Stored items from a collection:
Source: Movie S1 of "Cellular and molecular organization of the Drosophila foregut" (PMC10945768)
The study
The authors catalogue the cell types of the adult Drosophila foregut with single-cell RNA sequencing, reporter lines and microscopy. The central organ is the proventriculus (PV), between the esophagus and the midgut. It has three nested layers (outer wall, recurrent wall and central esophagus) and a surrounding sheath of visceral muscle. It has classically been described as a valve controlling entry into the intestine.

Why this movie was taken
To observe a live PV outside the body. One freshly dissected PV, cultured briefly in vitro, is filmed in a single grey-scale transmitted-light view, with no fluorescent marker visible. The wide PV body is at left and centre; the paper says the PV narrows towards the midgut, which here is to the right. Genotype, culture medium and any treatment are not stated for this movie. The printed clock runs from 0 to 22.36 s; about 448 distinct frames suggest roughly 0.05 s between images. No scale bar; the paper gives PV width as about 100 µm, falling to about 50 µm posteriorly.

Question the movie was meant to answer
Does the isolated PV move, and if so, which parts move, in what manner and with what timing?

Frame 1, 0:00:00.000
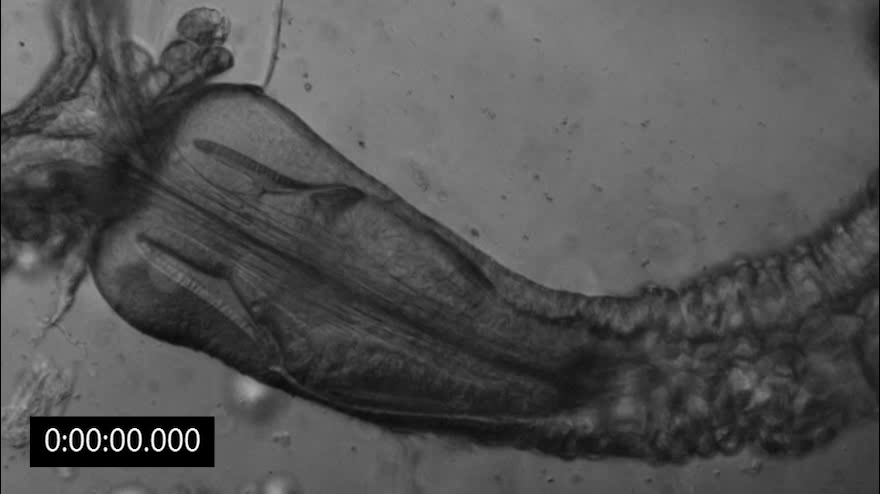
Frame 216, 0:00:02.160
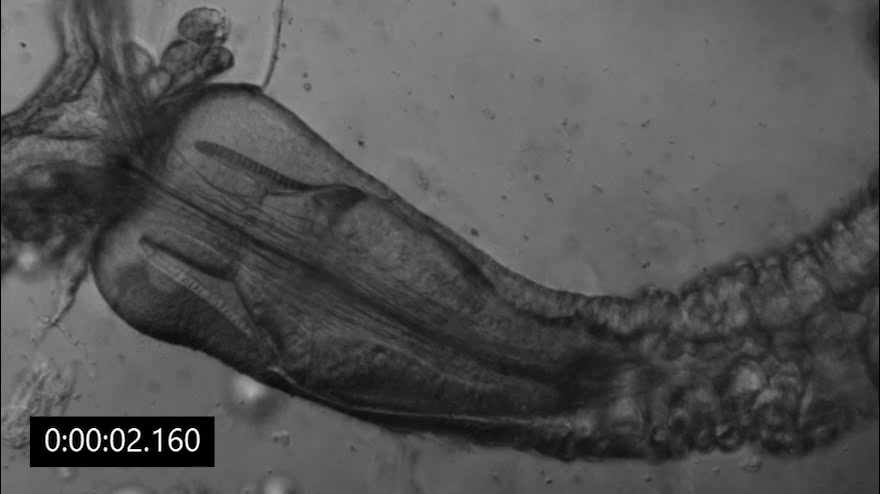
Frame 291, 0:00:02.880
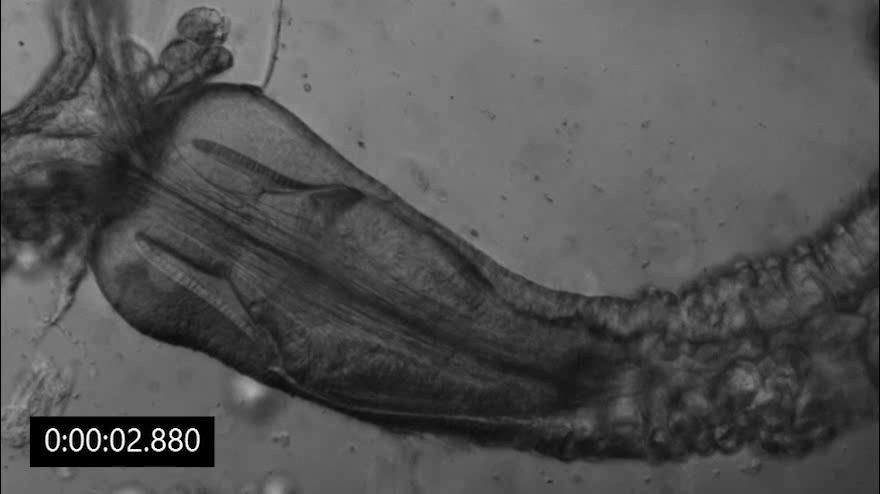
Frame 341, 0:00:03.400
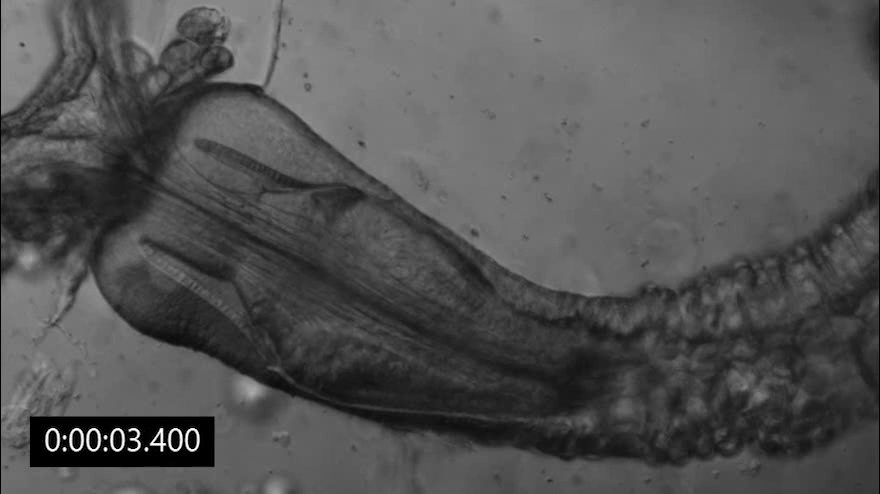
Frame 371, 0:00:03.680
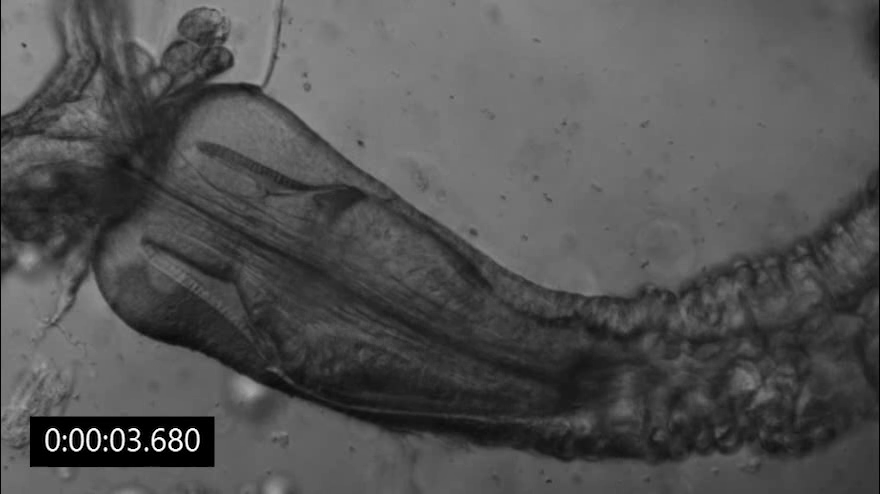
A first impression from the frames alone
The isolated proventriculus combines a regular whole-core twitch with irregular, slower sector pulls. Frames show 17 twitches about 1.1-1.7 s apart that move the esophagus and both folds together, plus at least six slower one-sided pulls in which tissue converges from both ends of a fold. Suspended particles stay still while the organ moves, which rules out stage motion as the source. A simple ring valve would be expected to close evenly, so contraction by sector is unusual. I infer two muscle sets, or one muscle with two kinds of control, such as a fast pacemaker and a slower local drive. The background names a muscle sheath but no such division.

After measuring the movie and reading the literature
Fly gut valve jogs whole, shortens side-first
In one isolated fly foregut valve, 17 quick beats about 1.4 seconds apart jogged the whole organ, and four slower contractions each began in the front half of one fold, staying on that side in two of the four.

What cannot be tested should come first. This is one organ in one movie, with no muscle marker and no nerve manipulation. The movements can be described; their cause and control cannot.

The proventriculus sits between esophagus and midgut and is usually described as a valve. The first reader saw a regular whole-core twitch and irregular pulls on one side. Both kinds of movement are there, but the description needs narrowing.

The beat occurs 17 times, every 1.37 s on average (1.08-1.72 s). It moves neck, ganglion, outer wall, esophagus and folds within one frame, and most of the midgut about 0.1 s later. It is therefore a movement of the whole organ. In 10 undisturbed beats the lower fold and esophagus hardly changed length; the upper fold shortened by 1.7%.

The pulls form four clusters. Each begins in the front half of one fold: lower, upper, lower, upper (6.2, 3.7, 6.2 and 7.8% shortening). They rise in about 0.3 s, against 0.12 s for the beat, and three tracking window sizes agree. Only the two upper-led pulls stay one-sided; the lower-led pair spread to the upper fold at 2.2-2.4%. The rear of the same fold stretches, so total fold length falls by only 0.8-2.7%. Two further events compress the rear of both folds. The reader's six one-sided pulls therefore become four one-sided starts.

Longitudinal muscle contracting on one side of the core is the natural reading. The source paper shows longitudinal bundles along the core and angled fibres at the neck, but in other, fixed organs, so the link is inference. Different muscle groups are likely (about 65%). Two independent controls are not supported: beat intervals containing a pull are longer (p=0.039, uncorrected, n=4), beat size correlates with upper-fold shortening (p=0.046, uncorrected), and upper shortening is graded. Onset phase showed no significant locking, but four events cannot prove independence.

Artefact is unlikely as the main cause. Free specks barely move, although one beside the neck moves with the organ. The lower fold loses 12-13% sharpness in the 17 s pull, so some out-of-plane motion occurs there.

The paper says the organ pulsates 'in rhythmical waves' consistent with a valve; no timing or sectors were found in its text passages, Figs 1, 3, 5 and 6, or supplement text. Asynchronous local longitudinal contraction is known in adult midgut (PMC6138423). What remains new is a live, timed example in one proventriculus. Muscle calcium imaging in several organs, with and without the ganglion, would decide the rest.

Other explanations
(1) One pacemaker or coupled rhythms, with longitudinal fibres recruited at some beats. For: longer beat intervals at pulls, the amplitude correlation, graded upper-fold shortening. Against: lower-front shortening is all-or-none and unrelated to beat size (rho -0.03); the 6.60 s pull starts in mid-cycle. About 50% on the control question; not excluded.
(2) A wave winding round the core, seen as sectors in one focal plane. For: upper shortening follows lower in both lower-led clusters (peaks about 0.1 s later at 13 s, about 1.1 s at 3.5 s), with the esophagus in between at 3.8 s and last at 13.5 s. Against: no lower-front shortening precedes the two upper-led pulls, and the order is not constant. About 25%.
(3) Passive movement. Core jog carried by neck or midgut: about 60%; which leads cannot be resolved at 0.04 s. Pulls wholly passive: about 10%; rear-fold compression in the opposite fold may well be passive.
(4) Tilt, defocus or stage motion as the source of pulls: about 5%; a partial contribution at 17.2 s is likely given the sharpness drop.
(5) Spasm from dissection or agarose mounting: about 25% as trigger; untestable here.

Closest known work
Nearest: PMC6138423 (passages opened), adult Drosophila midgut. A longitudinal fibre is not contracted all along its length and not all contract at once, distinct from circular-muscle peristalsis. Same: local, asynchronous longitudinal action. Differs: midgut, fixed tissue, induced by bacteria. Left as new: the same kind of behaviour timed live in one proventriculus core, beside a fast beat.
PMC10945768 (opened): the same movie; rhythmic waves and fibre anatomy, no timing or sectors found.
PMC7616834 (passages opened): larval esophagus with neurogenic and myogenic regions, trigger waves often not progressing. Differs: larva, ring muscle, along the tube, not side to side.
PMC3429060 (passages opened): locust frontal and hypocerebral ganglia as foregut pattern generators.
PMC3969292 (passages opened): honeybee proventriculus contractions counted by eye as a twitch or wave.
PMC10030875 (passages opened): proventriculus furrows; no contraction data in the passages found.
PMC5363830 (abstract only): adult fly crop contractions.

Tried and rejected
Even ring closure at the beat: outer width changed under 1 px, with opposite signs along the organ; the lumen itself was not measured. Phase locking of pulls to beats: not significant for 4 fold pulls (p=0.49) or for 6 events of mixed type (p=0.24). My earlier statement that five of six pull onsets fall late in the beat mixed one-sided and two-sided events and is withdrawn. A regular 10 s pull cycle: p=0.14. Repeated frames: none in the kept set; a check's count of repeated clocks came from a crop that missed the digits. Twitch onset order within the organ: below the 0.04 s sampling. A last literature search was refused at the limit.

TASK DIRECTIONS: Provide the number of lines in the records above that contain the word "single", with no additional words.

PROBLEM SOLUTION: 2